Work item: In the records below, the relevant part opens with the line containing "Frame 166, 1.249 s" and closes with the line containing "Frame 211, 1.590 s"; print that part exactly and only, without its pictures.

Records supplied:
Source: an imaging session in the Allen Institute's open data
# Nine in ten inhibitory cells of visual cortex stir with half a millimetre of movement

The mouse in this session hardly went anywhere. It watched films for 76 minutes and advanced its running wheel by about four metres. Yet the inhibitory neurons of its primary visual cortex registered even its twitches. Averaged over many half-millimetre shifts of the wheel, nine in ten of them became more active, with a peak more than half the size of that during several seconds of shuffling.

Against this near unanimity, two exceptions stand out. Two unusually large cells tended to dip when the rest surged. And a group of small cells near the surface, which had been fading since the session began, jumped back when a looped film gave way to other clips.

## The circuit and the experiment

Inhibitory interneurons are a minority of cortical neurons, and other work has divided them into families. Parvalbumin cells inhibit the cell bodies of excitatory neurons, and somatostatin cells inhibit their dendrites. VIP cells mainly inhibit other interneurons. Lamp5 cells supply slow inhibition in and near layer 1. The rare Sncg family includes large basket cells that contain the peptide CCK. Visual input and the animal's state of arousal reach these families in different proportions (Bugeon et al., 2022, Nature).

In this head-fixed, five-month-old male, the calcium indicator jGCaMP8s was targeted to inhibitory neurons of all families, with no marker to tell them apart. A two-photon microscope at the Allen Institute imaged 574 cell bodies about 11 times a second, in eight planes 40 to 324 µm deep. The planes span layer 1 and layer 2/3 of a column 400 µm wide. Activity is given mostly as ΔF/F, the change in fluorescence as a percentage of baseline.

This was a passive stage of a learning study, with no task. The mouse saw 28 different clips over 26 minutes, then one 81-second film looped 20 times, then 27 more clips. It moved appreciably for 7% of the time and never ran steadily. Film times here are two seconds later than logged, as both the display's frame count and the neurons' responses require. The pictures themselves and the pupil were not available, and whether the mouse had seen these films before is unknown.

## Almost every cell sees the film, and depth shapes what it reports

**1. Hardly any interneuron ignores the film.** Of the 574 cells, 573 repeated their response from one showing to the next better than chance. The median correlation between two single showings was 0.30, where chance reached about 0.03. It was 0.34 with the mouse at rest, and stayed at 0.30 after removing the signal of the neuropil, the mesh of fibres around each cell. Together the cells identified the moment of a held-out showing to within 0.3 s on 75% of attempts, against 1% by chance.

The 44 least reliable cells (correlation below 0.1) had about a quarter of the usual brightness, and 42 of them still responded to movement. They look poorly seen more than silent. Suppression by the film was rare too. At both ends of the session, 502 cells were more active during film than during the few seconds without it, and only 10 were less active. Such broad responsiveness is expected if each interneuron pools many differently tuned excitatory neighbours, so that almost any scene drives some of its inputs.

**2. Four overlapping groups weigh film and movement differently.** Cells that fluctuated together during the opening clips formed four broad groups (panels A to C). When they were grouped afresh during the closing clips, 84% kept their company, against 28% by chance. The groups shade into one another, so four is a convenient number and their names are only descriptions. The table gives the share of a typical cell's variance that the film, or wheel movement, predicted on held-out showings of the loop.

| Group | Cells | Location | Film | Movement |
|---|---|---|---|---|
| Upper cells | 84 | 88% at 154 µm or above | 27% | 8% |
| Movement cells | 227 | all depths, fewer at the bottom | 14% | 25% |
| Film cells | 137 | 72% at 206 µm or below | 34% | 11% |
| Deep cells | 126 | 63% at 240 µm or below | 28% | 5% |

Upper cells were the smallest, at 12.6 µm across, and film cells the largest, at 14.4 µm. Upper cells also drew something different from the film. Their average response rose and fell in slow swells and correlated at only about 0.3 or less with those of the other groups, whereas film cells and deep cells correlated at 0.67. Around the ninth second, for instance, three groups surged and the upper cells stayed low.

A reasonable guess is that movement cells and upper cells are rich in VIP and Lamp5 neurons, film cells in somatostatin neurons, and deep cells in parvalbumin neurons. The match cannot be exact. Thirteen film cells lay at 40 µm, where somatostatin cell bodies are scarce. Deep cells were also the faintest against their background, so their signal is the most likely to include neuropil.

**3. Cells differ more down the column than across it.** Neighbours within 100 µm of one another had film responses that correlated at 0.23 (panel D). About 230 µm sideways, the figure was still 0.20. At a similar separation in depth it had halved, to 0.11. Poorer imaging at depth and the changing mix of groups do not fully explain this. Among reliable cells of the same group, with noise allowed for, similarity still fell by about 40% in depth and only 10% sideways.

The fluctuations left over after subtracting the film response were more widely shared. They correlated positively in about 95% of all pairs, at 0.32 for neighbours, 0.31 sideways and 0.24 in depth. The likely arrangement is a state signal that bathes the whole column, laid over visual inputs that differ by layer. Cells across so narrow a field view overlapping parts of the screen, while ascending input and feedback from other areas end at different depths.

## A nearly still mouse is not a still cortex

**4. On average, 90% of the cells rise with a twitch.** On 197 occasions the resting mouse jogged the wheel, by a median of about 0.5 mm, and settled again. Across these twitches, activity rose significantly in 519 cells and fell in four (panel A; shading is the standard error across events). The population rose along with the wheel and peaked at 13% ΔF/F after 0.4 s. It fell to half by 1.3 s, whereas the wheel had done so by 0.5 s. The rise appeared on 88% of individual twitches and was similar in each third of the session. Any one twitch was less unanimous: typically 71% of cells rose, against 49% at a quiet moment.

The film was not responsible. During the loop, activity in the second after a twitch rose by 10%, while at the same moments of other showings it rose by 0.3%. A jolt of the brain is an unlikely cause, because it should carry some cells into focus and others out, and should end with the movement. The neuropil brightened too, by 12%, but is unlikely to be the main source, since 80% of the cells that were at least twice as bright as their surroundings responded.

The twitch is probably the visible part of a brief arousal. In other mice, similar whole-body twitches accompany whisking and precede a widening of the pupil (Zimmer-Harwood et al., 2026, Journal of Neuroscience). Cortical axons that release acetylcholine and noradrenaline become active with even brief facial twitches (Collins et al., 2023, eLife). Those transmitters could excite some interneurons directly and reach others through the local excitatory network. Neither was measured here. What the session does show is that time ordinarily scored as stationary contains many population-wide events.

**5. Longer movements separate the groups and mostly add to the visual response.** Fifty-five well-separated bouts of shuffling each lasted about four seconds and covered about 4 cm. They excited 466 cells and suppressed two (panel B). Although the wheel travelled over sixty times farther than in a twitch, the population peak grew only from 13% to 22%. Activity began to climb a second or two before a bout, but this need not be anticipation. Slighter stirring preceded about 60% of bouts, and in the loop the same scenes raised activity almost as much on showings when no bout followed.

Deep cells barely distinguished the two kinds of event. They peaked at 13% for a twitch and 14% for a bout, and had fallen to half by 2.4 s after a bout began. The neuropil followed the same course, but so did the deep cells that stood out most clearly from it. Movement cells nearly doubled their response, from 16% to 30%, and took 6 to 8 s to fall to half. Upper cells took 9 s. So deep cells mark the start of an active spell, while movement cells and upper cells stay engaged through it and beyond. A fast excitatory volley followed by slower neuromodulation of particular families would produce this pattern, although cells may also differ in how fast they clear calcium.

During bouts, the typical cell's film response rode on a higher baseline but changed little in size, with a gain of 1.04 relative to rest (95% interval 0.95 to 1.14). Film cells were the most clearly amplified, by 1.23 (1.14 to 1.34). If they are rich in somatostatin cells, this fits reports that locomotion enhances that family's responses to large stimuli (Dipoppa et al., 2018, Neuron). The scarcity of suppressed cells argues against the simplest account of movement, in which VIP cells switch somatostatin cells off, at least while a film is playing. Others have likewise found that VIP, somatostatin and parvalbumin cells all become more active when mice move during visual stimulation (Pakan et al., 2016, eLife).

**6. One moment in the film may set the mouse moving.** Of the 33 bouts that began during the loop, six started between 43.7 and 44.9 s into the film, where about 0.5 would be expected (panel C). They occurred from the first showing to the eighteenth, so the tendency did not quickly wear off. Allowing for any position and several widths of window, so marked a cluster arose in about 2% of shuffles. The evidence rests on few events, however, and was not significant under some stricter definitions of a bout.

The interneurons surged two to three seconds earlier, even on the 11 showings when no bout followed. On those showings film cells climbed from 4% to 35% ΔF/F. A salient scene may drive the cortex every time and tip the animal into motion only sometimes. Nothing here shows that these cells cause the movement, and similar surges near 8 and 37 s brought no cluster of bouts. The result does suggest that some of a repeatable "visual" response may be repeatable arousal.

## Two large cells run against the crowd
==
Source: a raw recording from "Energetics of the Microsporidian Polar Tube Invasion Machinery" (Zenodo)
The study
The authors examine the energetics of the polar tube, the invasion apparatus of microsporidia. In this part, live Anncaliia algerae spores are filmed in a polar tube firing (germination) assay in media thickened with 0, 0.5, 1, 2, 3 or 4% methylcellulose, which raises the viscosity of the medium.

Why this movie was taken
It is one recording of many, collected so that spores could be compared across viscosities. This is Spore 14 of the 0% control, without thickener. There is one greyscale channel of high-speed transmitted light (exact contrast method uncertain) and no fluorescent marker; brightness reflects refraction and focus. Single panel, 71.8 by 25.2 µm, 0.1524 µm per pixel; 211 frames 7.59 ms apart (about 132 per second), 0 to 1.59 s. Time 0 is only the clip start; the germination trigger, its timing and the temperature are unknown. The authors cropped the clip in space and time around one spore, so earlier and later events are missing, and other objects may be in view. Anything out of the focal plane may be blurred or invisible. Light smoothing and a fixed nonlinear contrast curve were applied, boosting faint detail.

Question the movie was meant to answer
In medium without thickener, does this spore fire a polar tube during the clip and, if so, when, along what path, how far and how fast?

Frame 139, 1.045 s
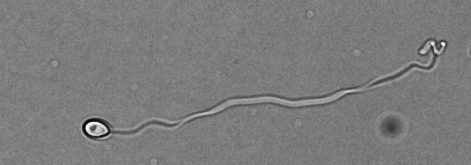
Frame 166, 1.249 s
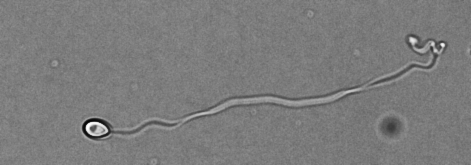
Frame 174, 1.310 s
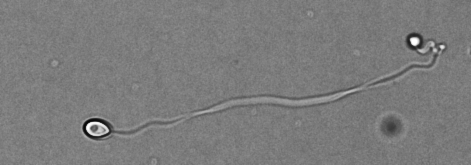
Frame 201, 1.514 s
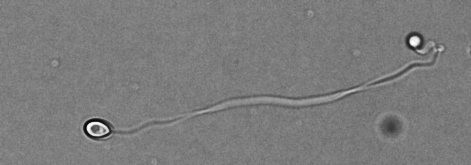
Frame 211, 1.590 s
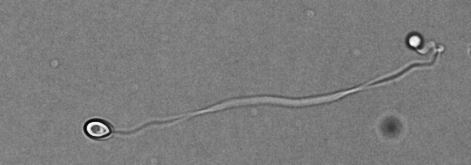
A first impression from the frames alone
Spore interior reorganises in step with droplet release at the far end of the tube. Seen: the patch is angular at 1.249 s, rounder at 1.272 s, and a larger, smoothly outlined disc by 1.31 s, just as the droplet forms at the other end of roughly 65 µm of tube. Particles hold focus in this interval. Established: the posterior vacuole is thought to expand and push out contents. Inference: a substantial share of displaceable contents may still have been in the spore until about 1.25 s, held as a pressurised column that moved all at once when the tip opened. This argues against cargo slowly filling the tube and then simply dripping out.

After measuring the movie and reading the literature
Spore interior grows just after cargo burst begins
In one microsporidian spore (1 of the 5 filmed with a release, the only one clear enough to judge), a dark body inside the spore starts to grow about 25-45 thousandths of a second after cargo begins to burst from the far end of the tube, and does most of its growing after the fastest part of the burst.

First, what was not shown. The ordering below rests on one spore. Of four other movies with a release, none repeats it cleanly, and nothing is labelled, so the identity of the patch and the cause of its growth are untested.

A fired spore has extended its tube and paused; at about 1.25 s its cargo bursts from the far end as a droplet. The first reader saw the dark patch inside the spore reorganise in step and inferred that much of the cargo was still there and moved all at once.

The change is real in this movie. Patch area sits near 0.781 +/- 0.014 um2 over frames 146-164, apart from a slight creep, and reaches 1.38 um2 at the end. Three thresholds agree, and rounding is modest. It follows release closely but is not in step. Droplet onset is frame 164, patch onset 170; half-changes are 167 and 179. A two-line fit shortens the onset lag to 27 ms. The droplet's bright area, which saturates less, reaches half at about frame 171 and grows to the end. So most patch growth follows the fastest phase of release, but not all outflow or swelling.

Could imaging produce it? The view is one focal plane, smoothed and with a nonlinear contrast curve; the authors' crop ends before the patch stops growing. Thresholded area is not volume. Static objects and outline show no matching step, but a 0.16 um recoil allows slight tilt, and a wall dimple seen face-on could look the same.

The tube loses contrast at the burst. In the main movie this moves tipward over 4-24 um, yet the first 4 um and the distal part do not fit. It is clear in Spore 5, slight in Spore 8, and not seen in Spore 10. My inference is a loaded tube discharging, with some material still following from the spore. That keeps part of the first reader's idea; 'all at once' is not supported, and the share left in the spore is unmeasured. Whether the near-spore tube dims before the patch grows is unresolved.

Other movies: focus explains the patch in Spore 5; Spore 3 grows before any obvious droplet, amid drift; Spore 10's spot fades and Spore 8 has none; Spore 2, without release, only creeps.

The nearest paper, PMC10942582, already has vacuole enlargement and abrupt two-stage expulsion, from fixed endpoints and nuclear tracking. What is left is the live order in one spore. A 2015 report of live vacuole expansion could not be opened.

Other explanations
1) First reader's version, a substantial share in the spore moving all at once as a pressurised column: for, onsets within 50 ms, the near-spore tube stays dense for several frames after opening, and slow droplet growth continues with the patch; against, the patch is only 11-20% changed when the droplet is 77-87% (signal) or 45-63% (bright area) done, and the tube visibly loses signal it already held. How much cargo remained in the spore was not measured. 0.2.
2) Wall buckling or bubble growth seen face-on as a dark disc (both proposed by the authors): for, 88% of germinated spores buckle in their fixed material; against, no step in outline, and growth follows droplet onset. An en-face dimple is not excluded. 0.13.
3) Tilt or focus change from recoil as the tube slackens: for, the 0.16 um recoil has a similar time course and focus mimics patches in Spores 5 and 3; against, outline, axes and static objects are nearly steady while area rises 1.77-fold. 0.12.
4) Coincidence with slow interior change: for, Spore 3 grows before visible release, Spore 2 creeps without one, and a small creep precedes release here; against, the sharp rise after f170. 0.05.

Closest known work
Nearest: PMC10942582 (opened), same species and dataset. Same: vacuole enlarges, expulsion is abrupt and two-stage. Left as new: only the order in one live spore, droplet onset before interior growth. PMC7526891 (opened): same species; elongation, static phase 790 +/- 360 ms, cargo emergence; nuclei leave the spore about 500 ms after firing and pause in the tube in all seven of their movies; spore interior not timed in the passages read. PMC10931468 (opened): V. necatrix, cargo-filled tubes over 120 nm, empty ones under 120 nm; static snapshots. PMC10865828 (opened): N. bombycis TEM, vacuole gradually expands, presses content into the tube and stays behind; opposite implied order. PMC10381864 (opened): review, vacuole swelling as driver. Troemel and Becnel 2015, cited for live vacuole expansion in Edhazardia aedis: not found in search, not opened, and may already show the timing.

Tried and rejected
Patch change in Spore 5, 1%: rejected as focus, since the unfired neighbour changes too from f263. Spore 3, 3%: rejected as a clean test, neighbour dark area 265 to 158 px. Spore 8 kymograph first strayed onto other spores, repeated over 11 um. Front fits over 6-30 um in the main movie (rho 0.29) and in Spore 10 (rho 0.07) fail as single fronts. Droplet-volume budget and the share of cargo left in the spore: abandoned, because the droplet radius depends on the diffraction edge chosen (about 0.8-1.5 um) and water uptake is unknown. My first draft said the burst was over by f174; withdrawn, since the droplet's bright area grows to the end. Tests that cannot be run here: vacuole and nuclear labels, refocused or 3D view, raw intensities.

Response area:
Frame 166, 1.249 s
Frame 174, 1.310 s
Frame 201, 1.514 s
Frame 211, 1.590 s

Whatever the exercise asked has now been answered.